Tanto é assim que as mesmas reportagens são obrigadas a reconhecer que os investimentos produziram aumentos no PIB que compensaram o aumento da dívida: se tomarmos em conta a relação dívida-PIB, somos informados que ela diminuiu em relação ao ano anterior, baixando ao patamar de 35,1%. Fica claro que o aumento do endividamento causado pelos “gastos” excessivos do governo foi mais do que contrabalançado pelo aumento da atividade econômica. O que fica de fora deste cálculo, então, só pode ser o pagamento com juros e amortizações da dívida, única variável que realmente explica, então, o tamanho do nosso enorme endividamento público.

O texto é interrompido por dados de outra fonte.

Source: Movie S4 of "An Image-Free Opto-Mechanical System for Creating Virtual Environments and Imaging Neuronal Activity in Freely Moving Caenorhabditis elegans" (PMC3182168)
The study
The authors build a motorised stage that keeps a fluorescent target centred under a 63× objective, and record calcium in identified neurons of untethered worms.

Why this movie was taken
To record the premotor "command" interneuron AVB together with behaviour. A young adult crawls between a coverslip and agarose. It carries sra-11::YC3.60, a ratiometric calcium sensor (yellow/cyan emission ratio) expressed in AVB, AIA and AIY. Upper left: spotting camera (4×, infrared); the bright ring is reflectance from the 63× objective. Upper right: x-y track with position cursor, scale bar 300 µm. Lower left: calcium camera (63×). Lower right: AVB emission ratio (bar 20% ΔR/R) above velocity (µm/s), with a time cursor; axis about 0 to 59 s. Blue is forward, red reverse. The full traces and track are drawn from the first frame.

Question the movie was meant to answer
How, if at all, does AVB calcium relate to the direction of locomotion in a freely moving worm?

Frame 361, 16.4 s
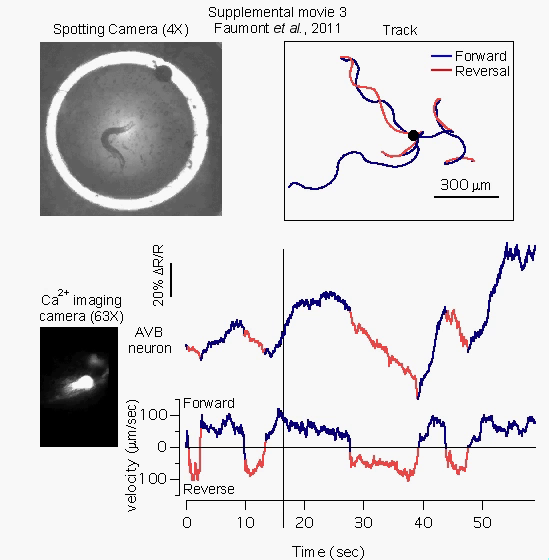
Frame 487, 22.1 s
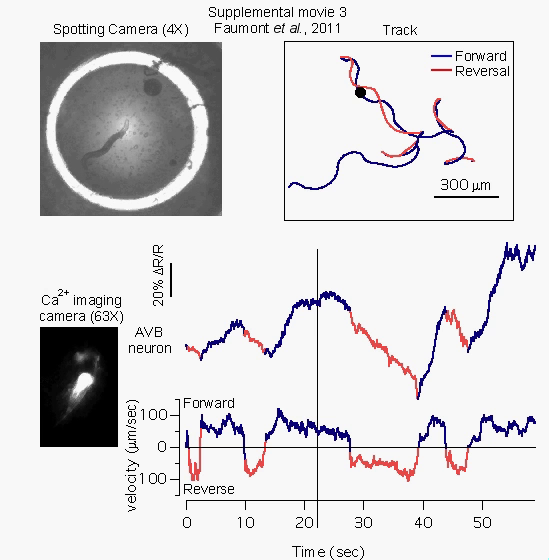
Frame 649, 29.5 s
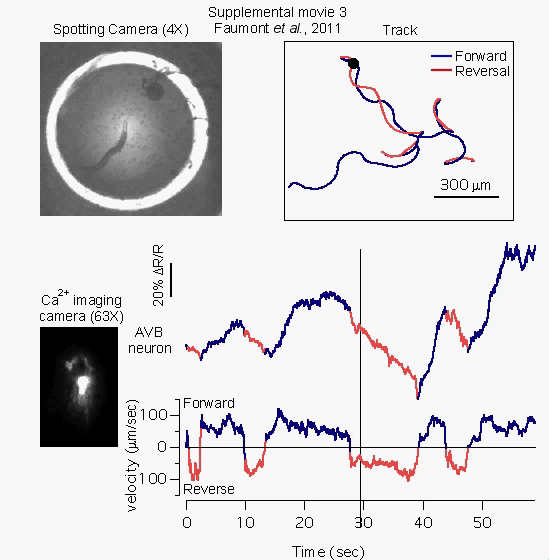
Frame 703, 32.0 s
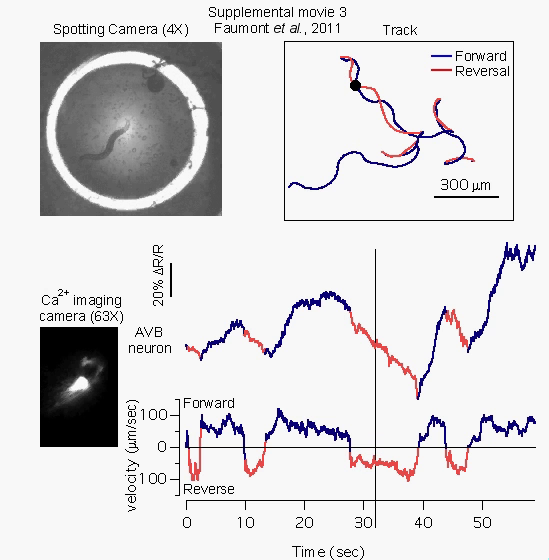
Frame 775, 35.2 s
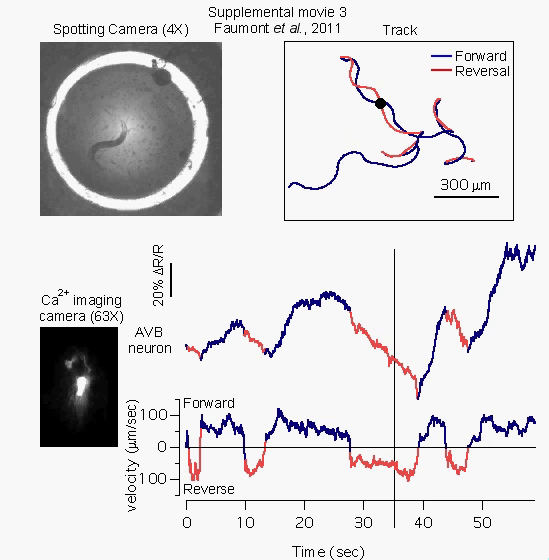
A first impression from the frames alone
AVB calcium starts falling about 3.5 s before the longest reversal, while the worm still crawls forward. Seen: the ratio peaks near 24 s and loses about 10% while forward velocity sags from about +55 to +40 µm/s. Velocity crosses zero only near 27.6 s, and the fall then steepens. None of the other switches in this movie shows a lead this long. Inference: forward drive may decay before the reversal circuit takes over, so AVB calcium might carry an early sign of some switches, perhaps spontaneous ones that end long runs. Alternatives are adaptation on a long plateau, the gradual slowing itself, or head movement. This is a single case, and the dip near 57 s was not followed by a reversal within the recording.

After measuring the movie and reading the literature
Forward neuron fades seconds before one reversal
In one crawling worm, calcium in a neuron that drives forward movement began to fall about 3 seconds before one of three reversals, but a similar dip also happened without a reversal and the head was swinging at the time, so it cannot be called a warning signal.

AVB helps drive forward crawling in C. elegans. The first reader saw AVB calcium turn down while this worm still crawled forward, before its longest reversal. Whether this foretells the switch could not be tested here, and the counts do not favour it: only 1 of 3 measurable reversals has a lead over 1 s, and one similar fall was not followed by a reversal.

The fall itself is real. In the digitised trace the ratio peaks at 24.5 s and has lost about 8% ΔR/R when velocity crosses zero at 27.5 s, a lead of 2.5-3.0 s. That far exceeds trace noise (0.56%), and the track cursor shows forward movement until about 27 s.

The counterexample, at 55.6-56.8 s, loses 7.3% during forward crawling and recovers; it is slightly steeper than the pre-reversal fall. Both falls overlap head swings in the same direction. Over all forward frames the fast part of the ratio follows head angle (r = 0.66), but within this run alone the correlation is no better than chance. Head angle calibrated on the last seconds predicts about half the loss by 26.5 s and under a quarter by 27.3 s, and an equivalent earlier swing gave no fall. The run had also been slowing since about 16 s; a leaky follower of velocity peaks before the switch, but such models failed on held-out data. Artefact is not excluded: the displayed soma is saturated, this worm has no AIA control, and filtered image brightness follows the ratio within the run (r = 0.54), although unfiltered brightness does not. Bleaching does not fit, because the ratio later reaches its maximum.

The paper plots this trace in Fig. 5 B3, where the downturn is visible. Two other animals in Fig. 5 show late sags by eye; in one the AIA control sags too, in the other it is flat. The average of 40 switches is nearly flat for most of the preceding 2 s, too short a window for a 3-s lead. The text does not discuss a lead, and the two other movies opened contain no AVB.

In print, population activity including AVB predicts motor commands ahead of time, and crawling slows before pauses. I found no report of AVB alone falling seconds before reversals, but the search was limited. I judge the observation real and its meaning undecided: about 48% ordinary fluctuation mixing slowing and head swing, 25% early loss of forward drive. A useful test would align AVB with AIA from at least 5 s before reversal, sorted by run length and matched for speed and head phase.

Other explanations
1. Early loss of forward drive before the switch (about 25%). For: the part of the fall not predicted by head angle; late-run sags in Fig. 5 B1 and B2 (about 15% and 8%, over about 3 s and 2 s, by eye), with AIA flat in B2. Against: 1 of 3 switches here; a non-switch fall of similar size; the average of 40 switches (C2) is flat for most of the 2 s before zero, though its window is too short for a 3-s lead.
2. AVB as a leaky follower of velocity, trailing the slowing (about 14%). For: the model fitted to the whole movie (R2 0.72, tau 3.9 s) peaks at 21.9 s and loses 5% by 27.5 s; a direction-only version shows no early fall. Against: the two fit almost equally (rmse 10.2 v 10.7%), errors exceed the effect, and with 14-39 s held out all versions predict no early fall and have negative R2.
3. Motion, focus or tracking artefact (about 13%). For: head swing coincidence; the displayed soma is saturated and its thresholded area dips from about 206 to 155 at 25.8 s, then recovers; over 17-27 s the high-passed summed brightness follows the ratio (r = 0.54, 4% of shifts as large); across the whole movie the ratio correlates with soma area (0.59) and faint blob brightness (0.39), which real calcium change could also give; AIA in B1 sags at the same moment by roughly half the AVB sag. Against: ratiometric probe; unfiltered over 18-27.4 s the ratio does not follow area, sum or blob (r = -0.19, -0.06, -0.26); AIA flat in B2. This worm has no AIA trace.
4. Bleaching is unlikely because the ratio later reaches its maximum. Adaptation on a plateau is not excluded.

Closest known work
Nearest overall: PMC3182168 (source, opened) plots the same trace and does not discuss the lead; its average shows no clear early fall.
Nearest other paper: PMC6624016 (Brennan & Proekt 2019, passages opened). Same: neural activity, including AVB among 15 neurons, foreshadows motor commands, up to 30 s ahead. Differs: a population model on existing whole-brain recordings, not AVB alone in a crawling worm.
- PMC4798983 (Roberts 2016, passages opened): locomotion gradually slows before the pause state; AVB ablation lowers forward speed and shortens forward dwell time. Behaviour and ablation, not AVB imaging.
- PMC6892467 (RID imaging, passages opened): a forward-active neuron, aligned from -3 s, falls at forward-to-backward transitions; different neuron, no lead stated in the passages read.
- PMC8570696, PMC12768384, PMC8439659: passages opened; AVB forward-associated; no lead found there.
- PMC3970007 (passages opened): AVA; nothing on AVB.
Kato 2015, Kawano 2011 and Kaplan 2020 are cited there but were not opened.
Left as new: only the description of a single 3-s AVB lead in this worm; the trace itself is already published.

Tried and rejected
- Leaky-integrator models of velocity, direction and saturated velocity: failed on the held-out segment, so they do not decide.
- First two camera measurements used a wrong crop that included white panel and text; discarded. Corrected crop: a check.
- Soma area and raw brightness as explanation: no positive unfiltered correlation over 18-27.4 s, but filtered summed brightness does correlate over 17-27 s (r = 0.54), so artefact is not excluded.
- Head angle as a full explanation: insufficient, and not above chance within this run alone.
- Not run because data are absent: many-worm alignment, AIA control for this worm, matched non-switch times, AVB silencing.
- Last literature search was refused, so absence in print is weakly tested.

Assim, é preciso sempre tomar cuidado para que não sejamos confundidos por “analistas” e “especialistas” de plantão na grande imprensa que, invariavelmente, estão mais interessados em propagar seus conhecidos mantras neoliberais (estado mínimo, corte de gastos sociais, privatizações) do que em realmente fazer uma análise honesta da situação econômica. De outro modo, nunca seremos capazes de entender porquê quase a metade (43,98%) do orçamento público federal vai diretamente para o pagamento de juros e amortizações das dívidas internas e externas. Em 2012, essa remuneração automática que o povo brasileiro concede ao capital financeiro globalizado atingiu a cifra de R$ 753 bilhões de reais.
Enquanto não apontarmos para a causa correta, nunca chegaremos à solução adequada. Se cairmos na armadilha de crer que são os gastos e investimentos públicos os “vilões” da dívida pública, nunca chegaremos nos verdadeiros culpados por esta situação: um modelo que prevê o financiamento do Estado através do endividamento e da financeirização da economia, propagado por representantes do mercado que ocupam posições nas bolsas de valores, bancos centrais, ministérios da fazenda e instituições financeiras multilaterais.
[1] Segundo dados do Movimento Xingu Vivo para Sempre: http://www.xinguvivo.org.br/2013/02/04/a-verdade-sobre-as-contas-da-usina-belo-monte-por-celio-berman[1] “Um paraíso fiscal em Santa Cruz”, produção do PACS, texto de Allan Mesentier (no prelo).
[1] Segundo as estimativas da Consultoria Legislativa do Senado Federal – junho/2012.
[1] Segundo Dossiê de Candidatura Rio 2016 – http://www.portaldatransparencia.gov.br/rio2016/matriz
Jubileu Sul Brasil
(com colaboração de Miguel Borba de Sá).